— Directions for this task —
Each record that follows must be given again without alteration.

Data Start Marker

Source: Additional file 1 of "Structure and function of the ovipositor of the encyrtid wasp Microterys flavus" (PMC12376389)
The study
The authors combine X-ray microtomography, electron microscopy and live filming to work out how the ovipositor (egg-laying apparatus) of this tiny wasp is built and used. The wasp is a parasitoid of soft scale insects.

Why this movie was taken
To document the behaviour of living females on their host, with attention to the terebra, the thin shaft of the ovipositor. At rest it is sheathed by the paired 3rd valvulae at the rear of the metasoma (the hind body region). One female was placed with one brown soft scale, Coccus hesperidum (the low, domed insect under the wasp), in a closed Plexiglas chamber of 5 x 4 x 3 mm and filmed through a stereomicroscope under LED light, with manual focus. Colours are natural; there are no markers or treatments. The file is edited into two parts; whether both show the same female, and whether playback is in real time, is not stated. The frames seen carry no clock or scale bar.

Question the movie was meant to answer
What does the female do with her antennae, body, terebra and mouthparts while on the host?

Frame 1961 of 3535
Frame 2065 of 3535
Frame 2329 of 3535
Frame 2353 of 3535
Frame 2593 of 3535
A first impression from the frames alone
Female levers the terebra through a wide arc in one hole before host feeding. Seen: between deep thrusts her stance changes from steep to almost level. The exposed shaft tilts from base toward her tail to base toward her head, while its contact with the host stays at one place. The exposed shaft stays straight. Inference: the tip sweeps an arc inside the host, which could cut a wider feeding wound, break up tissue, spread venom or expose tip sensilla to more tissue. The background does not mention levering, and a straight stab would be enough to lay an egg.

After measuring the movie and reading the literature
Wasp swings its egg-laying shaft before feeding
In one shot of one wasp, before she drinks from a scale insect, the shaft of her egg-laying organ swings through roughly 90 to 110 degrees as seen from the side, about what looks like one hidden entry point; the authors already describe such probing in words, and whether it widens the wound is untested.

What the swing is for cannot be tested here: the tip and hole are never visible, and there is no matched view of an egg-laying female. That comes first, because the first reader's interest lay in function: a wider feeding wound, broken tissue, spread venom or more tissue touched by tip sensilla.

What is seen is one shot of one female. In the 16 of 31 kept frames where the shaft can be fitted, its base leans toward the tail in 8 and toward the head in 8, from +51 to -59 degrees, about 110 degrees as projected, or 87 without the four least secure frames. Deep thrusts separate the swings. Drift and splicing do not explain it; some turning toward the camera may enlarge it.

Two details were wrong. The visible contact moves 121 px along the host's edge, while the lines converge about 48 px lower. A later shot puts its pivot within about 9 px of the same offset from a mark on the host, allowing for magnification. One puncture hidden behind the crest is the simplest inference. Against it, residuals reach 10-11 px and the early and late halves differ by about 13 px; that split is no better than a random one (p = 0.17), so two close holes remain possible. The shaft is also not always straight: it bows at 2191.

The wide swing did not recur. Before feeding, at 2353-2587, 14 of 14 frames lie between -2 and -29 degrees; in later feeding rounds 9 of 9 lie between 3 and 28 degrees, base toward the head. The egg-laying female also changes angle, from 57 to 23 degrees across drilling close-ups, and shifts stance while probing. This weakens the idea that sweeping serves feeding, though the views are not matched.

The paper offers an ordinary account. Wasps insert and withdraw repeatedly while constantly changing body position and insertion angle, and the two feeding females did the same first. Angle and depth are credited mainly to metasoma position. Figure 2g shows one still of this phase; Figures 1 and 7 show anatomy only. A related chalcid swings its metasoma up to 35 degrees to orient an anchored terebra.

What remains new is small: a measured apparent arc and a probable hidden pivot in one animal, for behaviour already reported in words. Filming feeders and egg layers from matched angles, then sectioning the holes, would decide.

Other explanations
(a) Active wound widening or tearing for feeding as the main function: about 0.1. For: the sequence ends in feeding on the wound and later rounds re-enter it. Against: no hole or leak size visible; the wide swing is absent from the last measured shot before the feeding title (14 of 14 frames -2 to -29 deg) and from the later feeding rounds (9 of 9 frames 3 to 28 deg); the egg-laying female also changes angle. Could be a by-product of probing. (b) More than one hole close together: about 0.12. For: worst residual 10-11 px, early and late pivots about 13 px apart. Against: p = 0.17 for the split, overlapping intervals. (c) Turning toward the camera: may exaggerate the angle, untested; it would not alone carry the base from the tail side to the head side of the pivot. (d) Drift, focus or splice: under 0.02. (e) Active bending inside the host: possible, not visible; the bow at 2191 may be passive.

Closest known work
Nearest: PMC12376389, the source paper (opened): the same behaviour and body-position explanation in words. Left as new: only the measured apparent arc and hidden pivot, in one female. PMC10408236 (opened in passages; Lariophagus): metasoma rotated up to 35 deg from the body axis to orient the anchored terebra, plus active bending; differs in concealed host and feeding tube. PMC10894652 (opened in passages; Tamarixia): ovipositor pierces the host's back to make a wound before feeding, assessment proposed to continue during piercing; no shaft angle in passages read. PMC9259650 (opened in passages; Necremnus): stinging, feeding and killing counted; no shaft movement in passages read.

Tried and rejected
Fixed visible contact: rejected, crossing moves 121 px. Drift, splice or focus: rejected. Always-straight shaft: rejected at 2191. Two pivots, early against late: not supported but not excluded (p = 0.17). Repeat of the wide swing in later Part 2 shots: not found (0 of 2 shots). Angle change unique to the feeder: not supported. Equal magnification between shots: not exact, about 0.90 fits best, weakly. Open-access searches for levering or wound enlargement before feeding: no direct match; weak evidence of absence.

Data End Marker

— Result of this exercise —
Source: Additional file 1 of "Structure and function of the ovipositor of the encyrtid wasp Microterys flavus" (PMC12376389)
The study
The authors combine X-ray microtomography, electron microscopy and live filming to work out how the ovipositor (egg-laying apparatus) of this tiny wasp is built and used. The wasp is a parasitoid of soft scale insects.

Why this movie was taken
To document the behaviour of living females on their host, with attention to the terebra, the thin shaft of the ovipositor. At rest it is sheathed by the paired 3rd valvulae at the rear of the metasoma (the hind body region). One female was placed with one brown soft scale, Coccus hesperidum (the low, domed insect under the wasp), in a closed Plexiglas chamber of 5 x 4 x 3 mm and filmed through a stereomicroscope under LED light, with manual focus. Colours are natural; there are no markers or treatments. The file is edited into two parts; whether both show the same female, and whether playback is in real time, is not stated. The frames seen carry no clock or scale bar.

Question the movie was meant to answer
What does the female do with her antennae, body, terebra and mouthparts while on the host?

Frame 1961 of 3535
Frame 2065 of 3535
Frame 2329 of 3535
Frame 2353 of 3535
Frame 2593 of 3535
A first impression from the frames alone
Female levers the terebra through a wide arc in one hole before host feeding. Seen: between deep thrusts her stance changes from steep to almost level. The exposed shaft tilts from base toward her tail to base toward her head, while its contact with the host stays at one place. The exposed shaft stays straight. Inference: the tip sweeps an arc inside the host, which could cut a wider feeding wound, break up tissue, spread venom or expose tip sensilla to more tissue. The background does not mention levering, and a straight stab would be enough to lay an egg.

After measuring the movie and reading the literature
Wasp swings its egg-laying shaft before feeding
In one shot of one wasp, before she drinks from a scale insect, the shaft of her egg-laying organ swings through roughly 90 to 110 degrees as seen from the side, about what looks like one hidden entry point; the authors already describe such probing in words, and whether it widens the wound is untested.

What the swing is for cannot be tested here: the tip and hole are never visible, and there is no matched view of an egg-laying female. That comes first, because the first reader's interest lay in function: a wider feeding wound, broken tissue, spread venom or more tissue touched by tip sensilla.

What is seen is one shot of one female. In the 16 of 31 kept frames where the shaft can be fitted, its base leans toward the tail in 8 and toward the head in 8, from +51 to -59 degrees, about 110 degrees as projected, or 87 without the four least secure frames. Deep thrusts separate the swings. Drift and splicing do not explain it; some turning toward the camera may enlarge it.

Two details were wrong. The visible contact moves 121 px along the host's edge, while the lines converge about 48 px lower. A later shot puts its pivot within about 9 px of the same offset from a mark on the host, allowing for magnification. One puncture hidden behind the crest is the simplest inference. Against it, residuals reach 10-11 px and the early and late halves differ by about 13 px; that split is no better than a random one (p = 0.17), so two close holes remain possible. The shaft is also not always straight: it bows at 2191.

The wide swing did not recur. Before feeding, at 2353-2587, 14 of 14 frames lie between -2 and -29 degrees; in later feeding rounds 9 of 9 lie between 3 and 28 degrees, base toward the head. The egg-laying female also changes angle, from 57 to 23 degrees across drilling close-ups, and shifts stance while probing. This weakens the idea that sweeping serves feeding, though the views are not matched.

The paper offers an ordinary account. Wasps insert and withdraw repeatedly while constantly changing body position and insertion angle, and the two feeding females did the same first. Angle and depth are credited mainly to metasoma position. Figure 2g shows one still of this phase; Figures 1 and 7 show anatomy only. A related chalcid swings its metasoma up to 35 degrees to orient an anchored terebra.

What remains new is small: a measured apparent arc and a probable hidden pivot in one animal, for behaviour already reported in words. Filming feeders and egg layers from matched angles, then sectioning the holes, would decide.

Other explanations
(a) Active wound widening or tearing for feeding as the main function: about 0.1. For: the sequence ends in feeding on the wound and later rounds re-enter it. Against: no hole or leak size visible; the wide swing is absent from the last measured shot before the feeding title (14 of 14 frames -2 to -29 deg) and from the later feeding rounds (9 of 9 frames 3 to 28 deg); the egg-laying female also changes angle. Could be a by-product of probing. (b) More than one hole close together: about 0.12. For: worst residual 10-11 px, early and late pivots about 13 px apart. Against: p = 0.17 for the split, overlapping intervals. (c) Turning toward the camera: may exaggerate the angle, untested; it would not alone carry the base from the tail side to the head side of the pivot. (d) Drift, focus or splice: under 0.02. (e) Active bending inside the host: possible, not visible; the bow at 2191 may be passive.

Closest known work
Nearest: PMC12376389, the source paper (opened): the same behaviour and body-position explanation in words. Left as new: only the measured apparent arc and hidden pivot, in one female. PMC10408236 (opened in passages; Lariophagus): metasoma rotated up to 35 deg from the body axis to orient the anchored terebra, plus active bending; differs in concealed host and feeding tube. PMC10894652 (opened in passages; Tamarixia): ovipositor pierces the host's back to make a wound before feeding, assessment proposed to continue during piercing; no shaft angle in passages read. PMC9259650 (opened in passages; Necremnus): stinging, feeding and killing counted; no shaft movement in passages read.

Tried and rejected
Fixed visible contact: rejected, crossing moves 121 px. Drift, splice or focus: rejected. Always-straight shaft: rejected at 2191. Two pivots, early against late: not supported but not excluded (p = 0.17). Repeat of the wide swing in later Part 2 shots: not found (0 of 2 shots). Angle change unique to the feeder: not supported. Equal magnification between shots: not exact, about 0.90 fits best, weakly. Open-access searches for levering or wound enlargement before feeding: no direct match; weak evidence of absence.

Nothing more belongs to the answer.